Arabella Lennox Boyd told me how ugly my steps were, and what was I going to do about them. They had just been laid, and were not a feature of beauty due to inexperience on my behalf. I then covered them with Ivy, which has just been taken off now at least 23 years later. They now look better, and we have placed on the bottom flat bits stone balls that was my Christmas present from James! Polly [my gardener] thinks they look Dutch. The colour of the stone has weathered beautifully. These remarks were not all as harsh criticisms as they sounded, as both Arabella and Betsy followed their visits up with very encouraging letters, which I have kept and treasured.
Gardens, like their owners, evolve to reflect changing or mature tastes in plants or styles. Comparatively speaking, what would you have liked to say to your inexperienced self through a time machine?
I would like to say that it was not a waste of time growing all the different plants that I grew in the beginning. I learnt how they all behaved in the ground, which ones were thugs, and which liked the conditions of my garden or not. It took years to develop a taste of my own, and a style of my own, and then to stick to it and not be swayed. I learned to look for interest in the leaf and not just the flower. I like plants that look good for a long time, e.g. six months, but these plants are difficult to find. I buy maybe five, and learnt not to have it look too bitty. I try to have it not look too studied – for example, when we are digging out the bluebells of the beds, we leave some in the right hand side which is more woodland-like.

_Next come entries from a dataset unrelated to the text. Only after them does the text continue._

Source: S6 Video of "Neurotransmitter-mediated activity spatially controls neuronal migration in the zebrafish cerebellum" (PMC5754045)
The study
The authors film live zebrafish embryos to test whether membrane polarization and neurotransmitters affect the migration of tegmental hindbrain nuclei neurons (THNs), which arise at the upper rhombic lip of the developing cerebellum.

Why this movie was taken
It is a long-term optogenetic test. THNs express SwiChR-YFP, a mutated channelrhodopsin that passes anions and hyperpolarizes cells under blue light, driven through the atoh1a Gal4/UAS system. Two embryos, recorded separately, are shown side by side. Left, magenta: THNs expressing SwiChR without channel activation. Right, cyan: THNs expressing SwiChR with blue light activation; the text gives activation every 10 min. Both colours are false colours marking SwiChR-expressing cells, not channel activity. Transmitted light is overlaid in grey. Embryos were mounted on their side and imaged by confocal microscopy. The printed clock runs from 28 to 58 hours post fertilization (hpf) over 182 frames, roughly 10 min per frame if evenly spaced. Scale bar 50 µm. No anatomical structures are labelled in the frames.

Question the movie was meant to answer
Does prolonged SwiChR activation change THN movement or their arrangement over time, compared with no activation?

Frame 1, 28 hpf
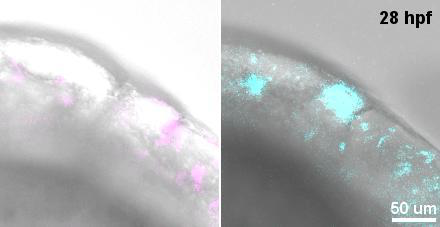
The system is the young zebrafish cerebellum, where atoh1a-expressing progenitors of the upper rhombic lip, the dorsal germinal edge of the anterior hindbrain, give rise to THNs. From other work, these neurons cross the cerebellum to the midbrain-hindbrain boundary, then follow it ventrally and settle as clusters; most migrate after 28 hpf, though a few reach the boundary by 24 hpf (PMC6132429). Moving neurons must coordinate adhesion, cytoskeleton and calcium signals, and membrane potential could tune these by gating voltage-dependent calcium entry. SwiChR tests this: blue light opens its anion conductance, intended to hyperpolarize the THNs. The direction depends on internal chloride, though: the chloride extruder KCC2 becomes weakly detectable only once THNs reach the ventral boundary, and the authors propose that younger THNs are still loaded with chloride by NKCC1 (PMC6132429).

At 28 hpf no substantial ventral cluster is visible in either embryo. In the embryo assigned to activation, a dense SwiChR-YFP cluster sits dorsally, just in front of a tissue cleft. In the unactivated embryo, label can be read only along the back edge of what is probably the cerebellar primordium, behind the notch I take as the midbrain-hindbrain boundary, because the transmitted light saturates over the primordium itself. Scattered cells further forward and back are probably other Gal4-expressing cells. Starting label cannot yet be compared between embryos, so each is best judged against its own later frames.

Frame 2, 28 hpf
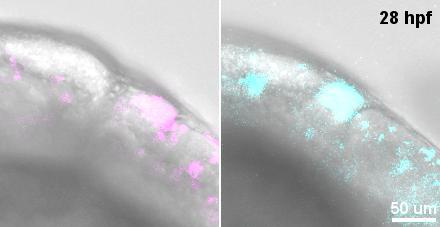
Neither THN population has clearly set off from the dorsal cerebellar primordium yet. The clock still reads 28 hpf, too short an interval for much displacement at the expected pace of neuronal migration. With less saturated transmitted light, the unactivated embryo shows a dense SwiChR-YFP cluster just behind the presumed midbrain-hindbrain boundary, with smaller groups trailing below and behind it. Bright light had hidden most of these cells, so their apparent gain is not new expression or arrival of cells.

In the embryo assigned to activation, the cluster stays against the tissue cleft at its rear, and its slightly broader front edge is too small a change to call migration. The two embryos therefore start alike, each with a compact dorsal pool and no substantial ventral cluster. Any effect of SwiChR activation on movement cannot yet be judged.

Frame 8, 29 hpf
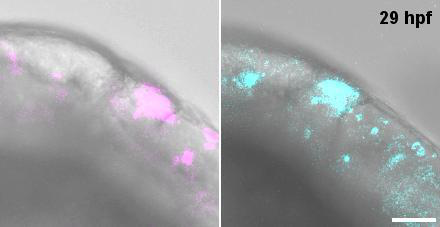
The earliest sign of THNs loosening from the dorsal pool is small and shows only in the embryo assigned to activation. Over roughly an hour, a rounded SwiChR-YFP cell or tight cell group emerged at the forward, ventral edge of its cluster, stood almost apart, and by 29 hpf still sits against the edge. It is probably an early emigrant extending forward, but a cell rounding to divide or shifting in depth could look similar. The compact labelled cell that became distinct deeper down has no visible path from the cluster, so it is not evidence of ventral migration.

In the unactivated embryo, the main cluster keeps its place behind the presumed midbrain-hindbrain boundary, with dimmer cells at its front as before. Both pools also shift slightly along with surrounding tissue, which is embryo drift or growth rather than neuronal migration. One emerging cell cannot show that SwiChR speeds departure, though activation has not obviously prevented it here.

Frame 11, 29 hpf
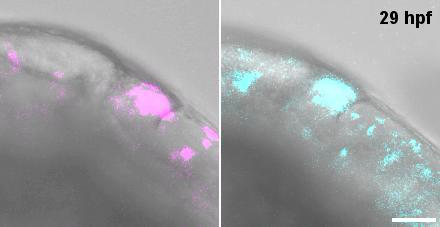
The unactivated pool gives a weak hint of forward spread. Over about half an hour, SwiChR-YFP signal extends roughly 10 µm, about one cell diameter, from the cluster's upper front edge toward the dimmer cells near the presumed midbrain-hindbrain boundary, while its rear stays in place. This is the direction expected for THNs leaving the rhombic lip, probably one or a few cells advancing just beneath the surface. Cells brightening or shifting in depth could look the same, and the steadily dimming transmitted light still uncovers label here, so the extension may be only partly real.

In the activated embryo, the cell at the forward, ventral edge no longer stands out and the pool has a smooth, compact outline. That weakens my reading of it as an early emigrant; it may have rejoined the cluster or changed depth.

A tissue cleft is now clearer at the control cluster's rear too, supporting a matching origin in both embryos. Neither has a ventral cluster, so a SwiChR effect cannot yet be judged.

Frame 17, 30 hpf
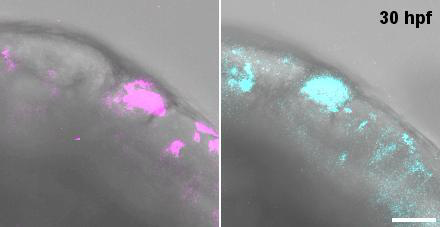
Both THN pools remain coherent in the dorsal cerebellar primordium, and most of their movement is carried by surrounding tissue. In the unactivated embryo, the SwiChR-YFP cluster shifts forward about 10 µm, but the cleft at its rear and the labelled hindbrain cells behind it shift by a similar amount. This is probably growth or embryo drift. The forward spread I suggested earlier has not clearly continued, so it is weaker evidence for departing neurons.

In the activated embryo, the pool also moves with its neighbours, but its front advances slightly more than its rear, and it becomes an oval lengthened along the brain surface. The net gain is only about 5 µm, less than one cell diameter. THNs could be starting to push forward while still adhering to one another, but tissue reshaping or tilt would look the same.

No ventral stream or cluster has formed in either embryo, so SwiChR activation shows no interpretable effect yet.

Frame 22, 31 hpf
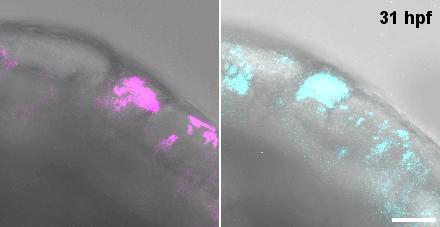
Both THN pools are still cohesive and change shape more than they migrate. In the unactivated embryo, the SwiChR-YFP cluster moves forward about 8 µm while the hindbrain cells behind it shift by about 10 µm, so most of this is again tissue growth or drift. The rear of the pool gains on its front, so the pool shortens slightly rather than stretching. Its front grows uneven: an upper lobe and a dimmer, lower group of cells are now separated by a gap. THNs may be loosening their contacts there, although the gap is clear only at the end and slight depth changes could open it.

In the activated embryo, the rounded pool gradually becomes a dome with a flatter underside and a tapered forward, ventral corner. Its length along the brain surface does not increase, staying at about 50-60 µm, so the lengthening I saw at 30 hpf has not continued. This looks more like reshaping of the whole pool with its tissue than cells pushing forward.

Neither embryo has a ventral stream, so activation has neither clearly blocked nor hastened departure.

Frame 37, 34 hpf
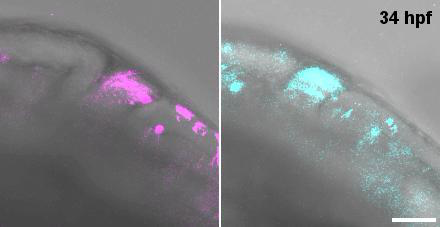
THNs still travel mainly with the growing brain in both embryos, and little forward spread can be separated from it. In the unactivated embryo, the front of the SwiChR-YFP pool advances about 14 µm over three hours, but its rear moves about 11 µm, and the cleft behind it shifts by a similar amount. The pool therefore lengthens by only a few micrometres, to about 60 µm, while thinning into a tapered streak with a grainy, dimmer front. The front gains roughly 5-8 µm on the presumed midbrain-hindbrain boundary, as expected if a few cells are advancing in a loose file, though tissue folding could do the same. The gap between its lobes has filled in, so my reading of loosening contacts there no longer holds.

The activated pool also lengthens by only a few micrometres. A dim fringe appears at its forward, ventral edge, and a darker seam begins to separate a thin lower layer from the bulk of the dome. Cells may be arranging into layers, or the optical plane may be crossing a fold; hyperpolarization has no visible effect yet.

A separate hindbrain cell in the control changes from elongated to round, perhaps before division. Neither embryo has a ventral cluster.

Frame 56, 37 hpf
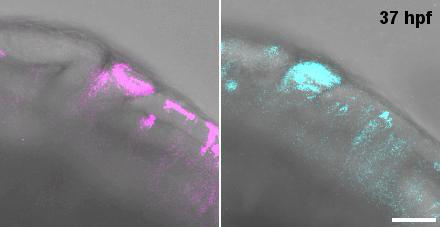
THNs in the unactivated embryo now appear to be turning ventrally, the second leg of their expected route. The dim SwiChR-YFP front has become a tapered stream that leaves the dense pool and bends down along the back of the presumed midbrain-hindbrain boundary. Its tip advances about 13 µm over three hours, of which the boundary itself carries about 5 µm, while the pool's rear moves only about 4 µm. Pool and stream together thus lengthen from about 61 to 69 µm, the first clear stretch beyond drift. Neurons are probably leaving in a loose file while others remain near the rhombic lip, though single cells cannot be followed.

The activated pool keeps its length, near 59 µm, with only a faint fringe at its forward, ventral edge. Its dome is now split by a dark seam into a dense upper layer and a thin lower one, so labelled cells are rearranging within the pool, or sit in separate sheets, without streaming out. This is the first divergence in the direction expected if hyperpolarization slows migration, but differences in stage, tilt or label between two embryos could also produce it.

Behind the control pool, labelled hindbrain cells shift forward and line up into a strip. The rounded cell becomes irregular again without two clear daughters, so division remains unproven.

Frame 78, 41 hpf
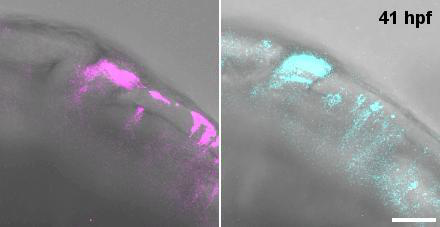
THNs in the unactivated embryo keep feeding from the dorsal pool into the forward route. The dense SwiChR-YFP pool and the dimmer stream merge by about 38-39 hpf into one arch, with stronger signal at its front, as expected if more neurons move up behind the first leavers, though brighter expression could contribute. The pool's rear, its front and the hindbrain cells behind it all move forward by roughly 10-17 µm, so much of the displacement is tissue growth or drift. The stream still bends ventrally but gains little depth, so the turn has not yet produced a ventral cluster.

The activated pool also moves largely with its neighbours and stays about 55-60 µm long against 72 µm in the control. Its dome remains two-layered, and faint signal lies ahead of its forward, ventral corner, probably a few leaving cells. The divergence persists, but activation looks more like slowed than blocked departure.

Behind the control pool, the labelled strip shrinks to a short spindle-shaped patch, and by 41 hpf a fine thread spans the gap between it and the pool's rear, perhaps a cell process linking them. The formerly rounded cell below elongates obliquely, further weakening the division reading.

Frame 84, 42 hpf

Rather than take the customary approach of dividing the garden into rooms to prevent the countryside view from dominating, you took the opposite, not easy tactic of allowing the garden embrace the view. How did you keep the garden balanced with the wider panorama?
I always knew that I did not want rooms in my garden, though some people tried to pressure me to divide it up, as that was the fashion at the time. We have gone on and on opening it up particularly by taking out the big rose bushes of Rosa californica ‘Plena’ which were at the end of the lawn stopping the eye. Now we have two yew domes, which is simpler and picks up the picture of the yew in the parterre down below. To keep the garden balanced, not only have the chimneys in the parterre grown a lot and matured (beautifully clipped by Polly), but also we have enlarged the Autumn border and swept it on round to the right to incorporate the landscape. We have taken out the Photinia x fraseri ‘Red Robin’ on the right hand side, and the hedge of Rosa glauca, and planted two separate yew hedges which are going to be tapering with the lie of the land, for it all runs gently downhill.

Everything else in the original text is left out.